Hospital in Houston, Texas

Ben Taub Hospital is a public hospital located in Houston, Texas, within the Texas Medical Center. Having opened in May 1963, the hospital is owned and operated by the Harris Health System and is staffed by the faculty, residents, and students from Baylor College of Medicine.

Ben Taub is a Level I trauma center, one of three in Southeast Texas, the others being nearby Memorial Hermann–Texas Medical Center and University of Texas Medical Branch in Galveston. Kenneth Mattox, a trauma surgeon named Best Doctor in America five times, is the head of the trauma department. With 409 licensed beds, it is one of the busiest trauma centers in the United States, caring for over 106,000 emergency patients during its last fiscal year (March 1, 2010 to February 28, 2011). Ben Taub is also the only hospital in Houston with a psychiatric emergency department open 24 hours a day.
The hospital is named after Ben Taub (1889–1982), a real estate developer and businessman whose extensive behind-the-scenes philanthropic efforts helped transform Houston.

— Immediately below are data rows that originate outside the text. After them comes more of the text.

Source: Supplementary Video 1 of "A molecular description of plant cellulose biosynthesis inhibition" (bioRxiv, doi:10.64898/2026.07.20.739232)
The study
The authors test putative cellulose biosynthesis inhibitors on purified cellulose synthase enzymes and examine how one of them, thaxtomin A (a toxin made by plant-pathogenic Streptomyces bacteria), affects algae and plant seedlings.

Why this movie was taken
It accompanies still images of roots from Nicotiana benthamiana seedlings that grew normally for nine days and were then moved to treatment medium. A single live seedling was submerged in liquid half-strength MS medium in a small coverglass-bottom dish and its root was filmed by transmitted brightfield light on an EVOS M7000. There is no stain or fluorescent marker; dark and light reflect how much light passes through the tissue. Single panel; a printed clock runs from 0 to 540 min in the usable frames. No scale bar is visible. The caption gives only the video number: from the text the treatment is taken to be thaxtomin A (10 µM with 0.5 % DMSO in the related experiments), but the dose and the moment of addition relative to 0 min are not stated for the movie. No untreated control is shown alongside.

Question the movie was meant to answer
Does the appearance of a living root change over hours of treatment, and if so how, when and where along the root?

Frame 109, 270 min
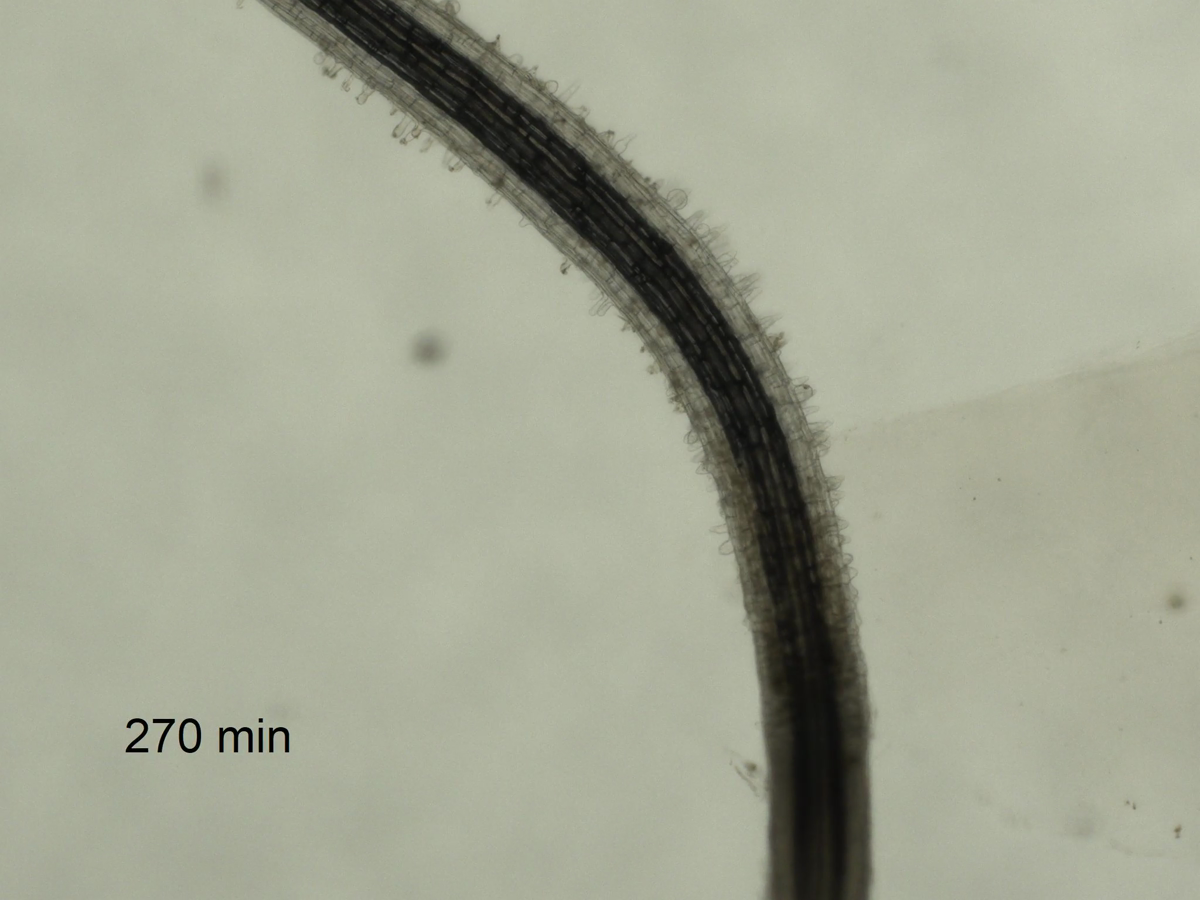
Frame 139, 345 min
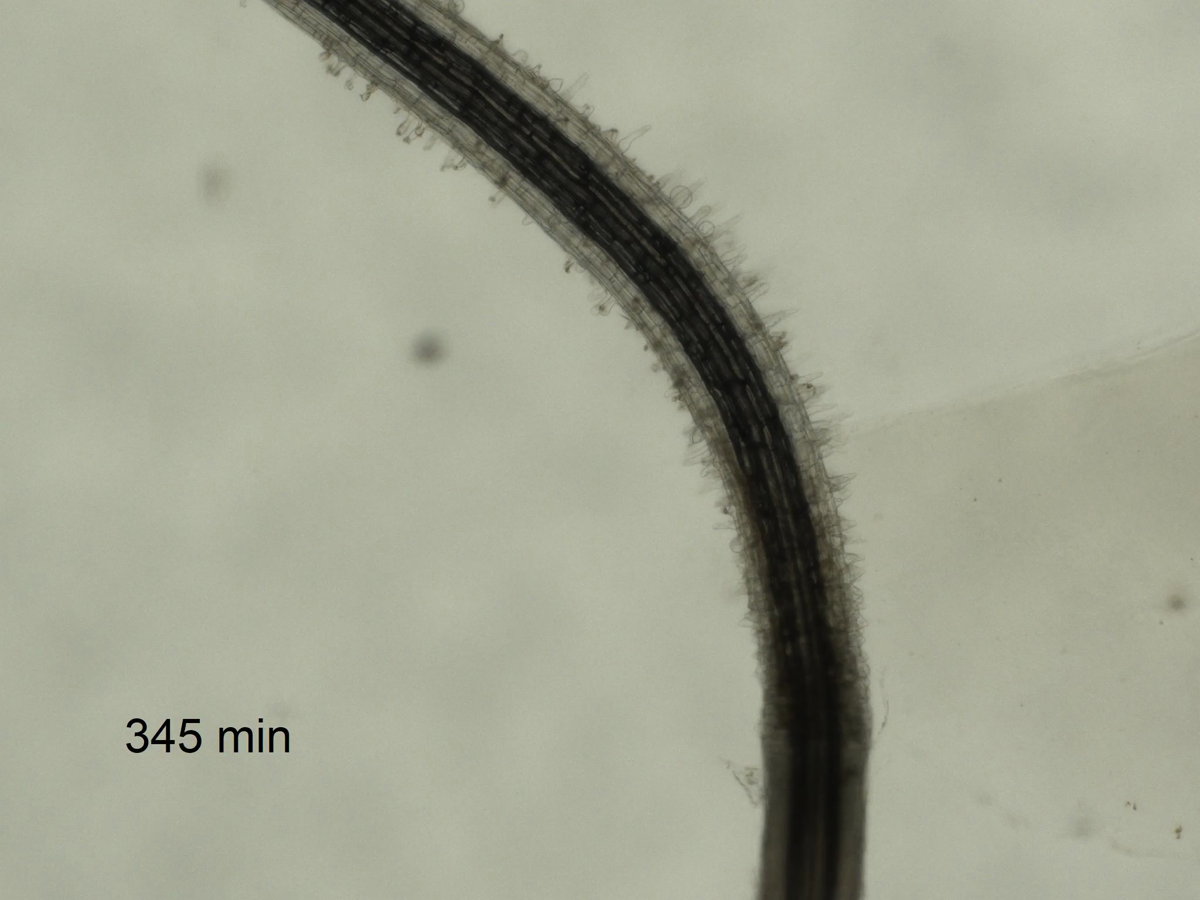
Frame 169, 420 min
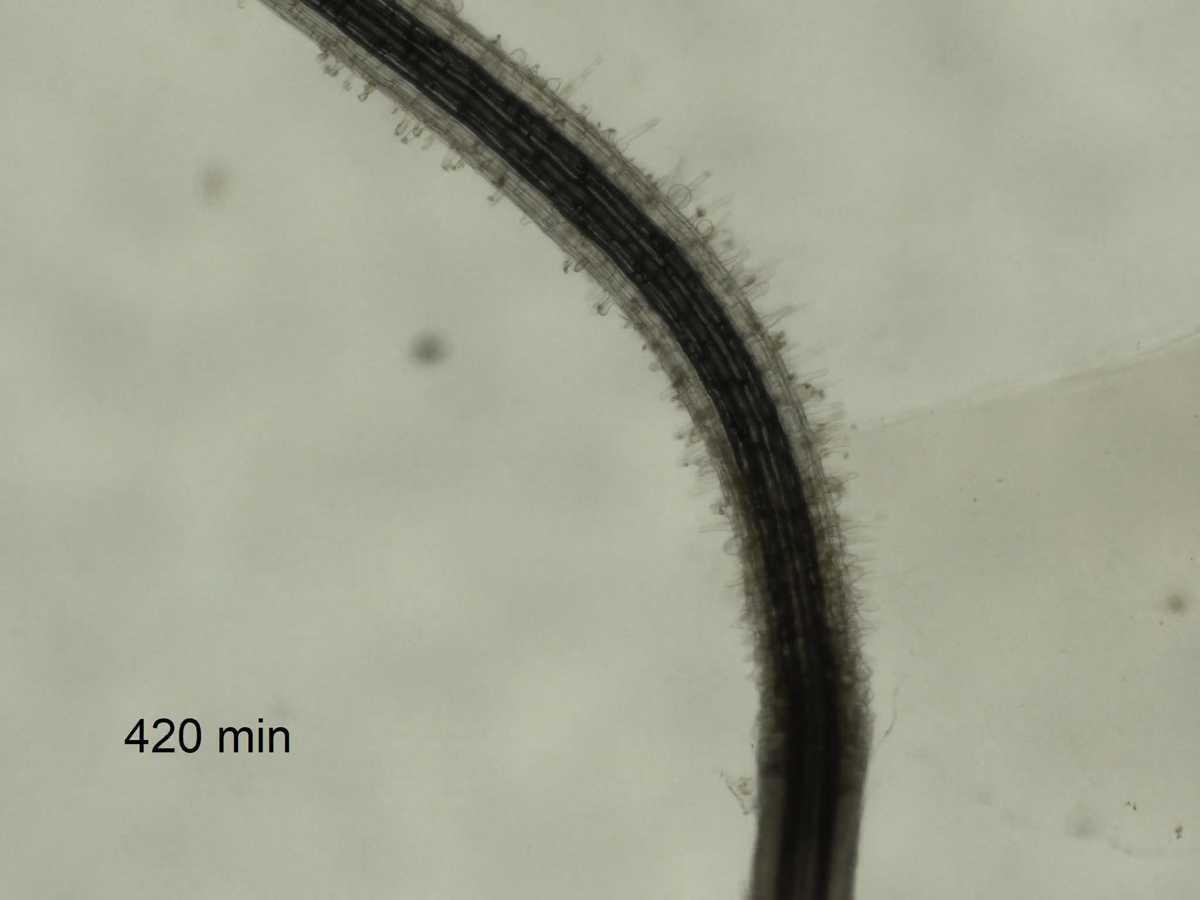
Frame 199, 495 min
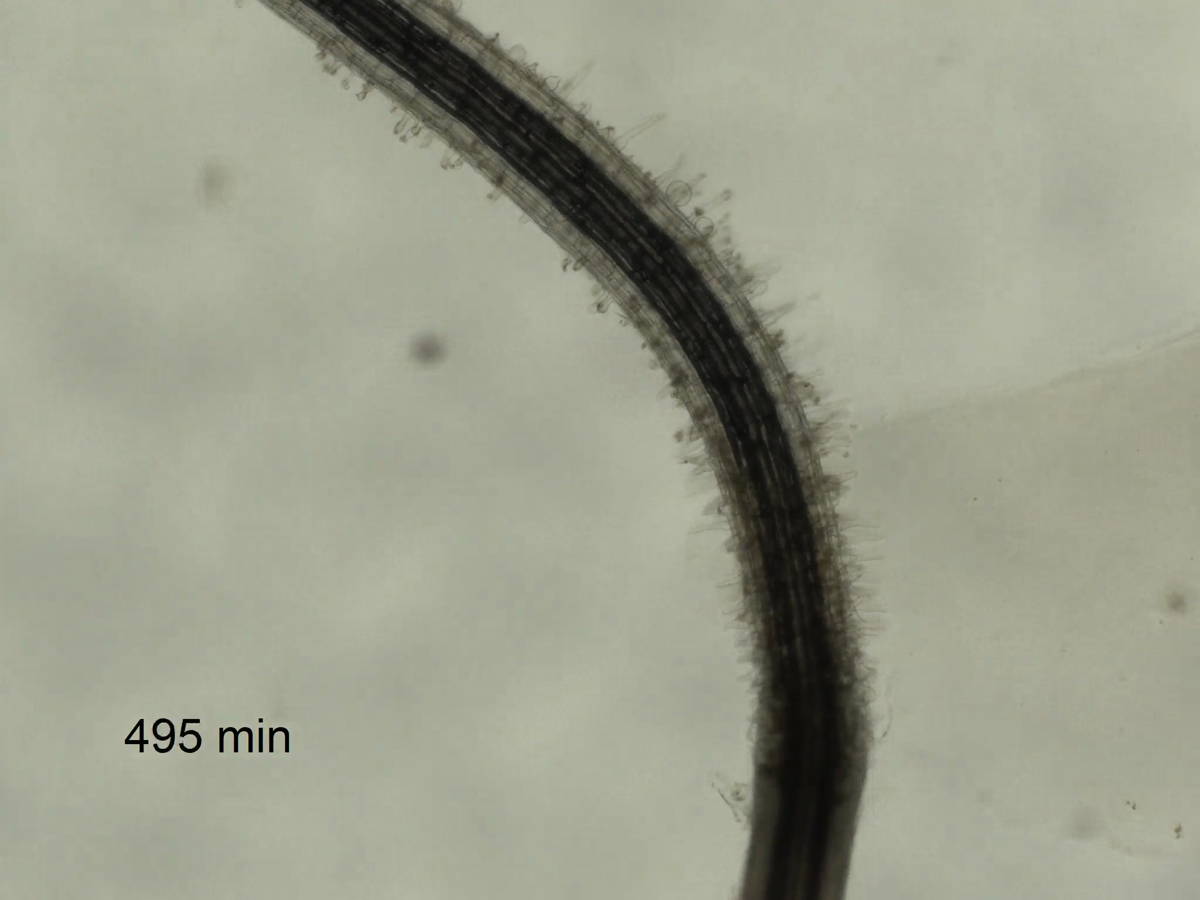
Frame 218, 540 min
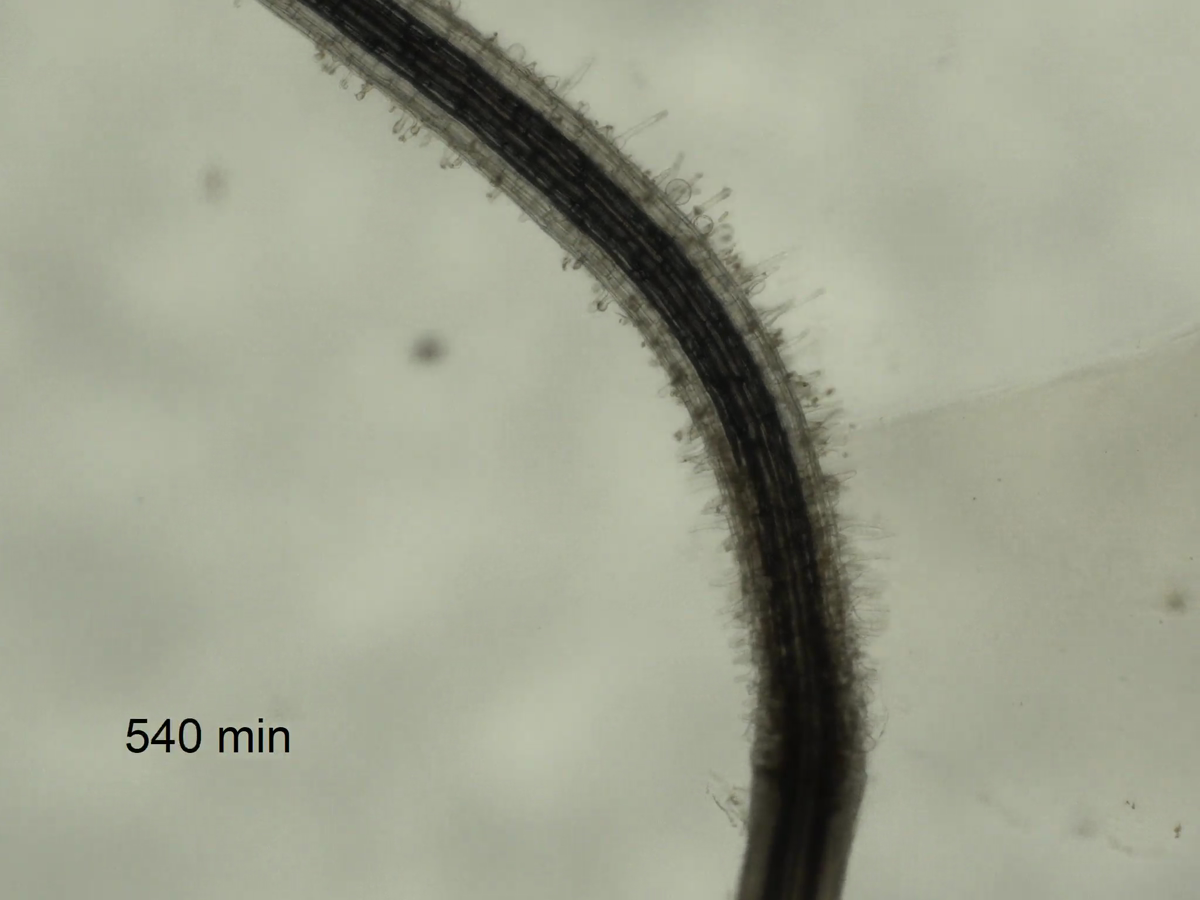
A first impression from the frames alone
A sharp, tissue-fixed boundary separates browned and paler tissue. Seen: browning deepens up to an abrupt limit. A small outward step on the outer flank is hinted at by about 255 min and clear later. By 540 min the limit stays with the same tissue while tissue beyond remains paler. Inference: cells shootward of it may have been in a sensitive state of rapid expansion when exposed, whereas younger cells were less sensitive or developed under altered conditions. It would then record the elongation-zone edge at the time of injury.

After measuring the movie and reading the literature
Root browning limit advances stepwise, then holds
On one side of one root taken to be exposed to thaxtomin A, the sharp tipward edge of browning was not one fixed line: it appeared at three successive places in the tissue, each nearer the tip, and the last held for the final two and a half hours.

What was not shown comes first. Tissue that stretched more after 120 min did not darken more, on either flank. There is no untreated movie, no change in time of addition and no viability stain. So any tie between browning and cell expansion, and the toxin as cause, stay inferences from one root.

The first reader saw the browned zone end at a sharp, tissue-fixed boundary from about 255 min and suggested that it recorded the elongation-zone edge at injury. I straightened the root, corrected for changing brightness and followed tissue along both flanks.

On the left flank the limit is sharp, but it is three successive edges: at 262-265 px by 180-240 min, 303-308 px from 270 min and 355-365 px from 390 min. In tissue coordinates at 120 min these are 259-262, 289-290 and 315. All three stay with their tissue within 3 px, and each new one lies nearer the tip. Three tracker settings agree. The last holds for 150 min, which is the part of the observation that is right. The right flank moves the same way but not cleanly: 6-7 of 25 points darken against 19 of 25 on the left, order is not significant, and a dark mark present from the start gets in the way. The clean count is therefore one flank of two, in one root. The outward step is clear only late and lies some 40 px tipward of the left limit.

As of 1998 the hospital district designated much of the county, including central, southern, and western portions, to Ben Taub.

==History==
The original Ben Taub hospital opened in May 1963 and was closed when the current Ben Taub opened on January 12, 1990. The hospital district intended to renovate the old Ben Taub and have two new additional hospitals opened, but the hospital district encountered financial difficulties in the 1990s. In 2012, the district announced that it will begin renovating the old Ben Taub for $38 million.

Circa 2004 about 4200 sqft of space was added to the emergency room area.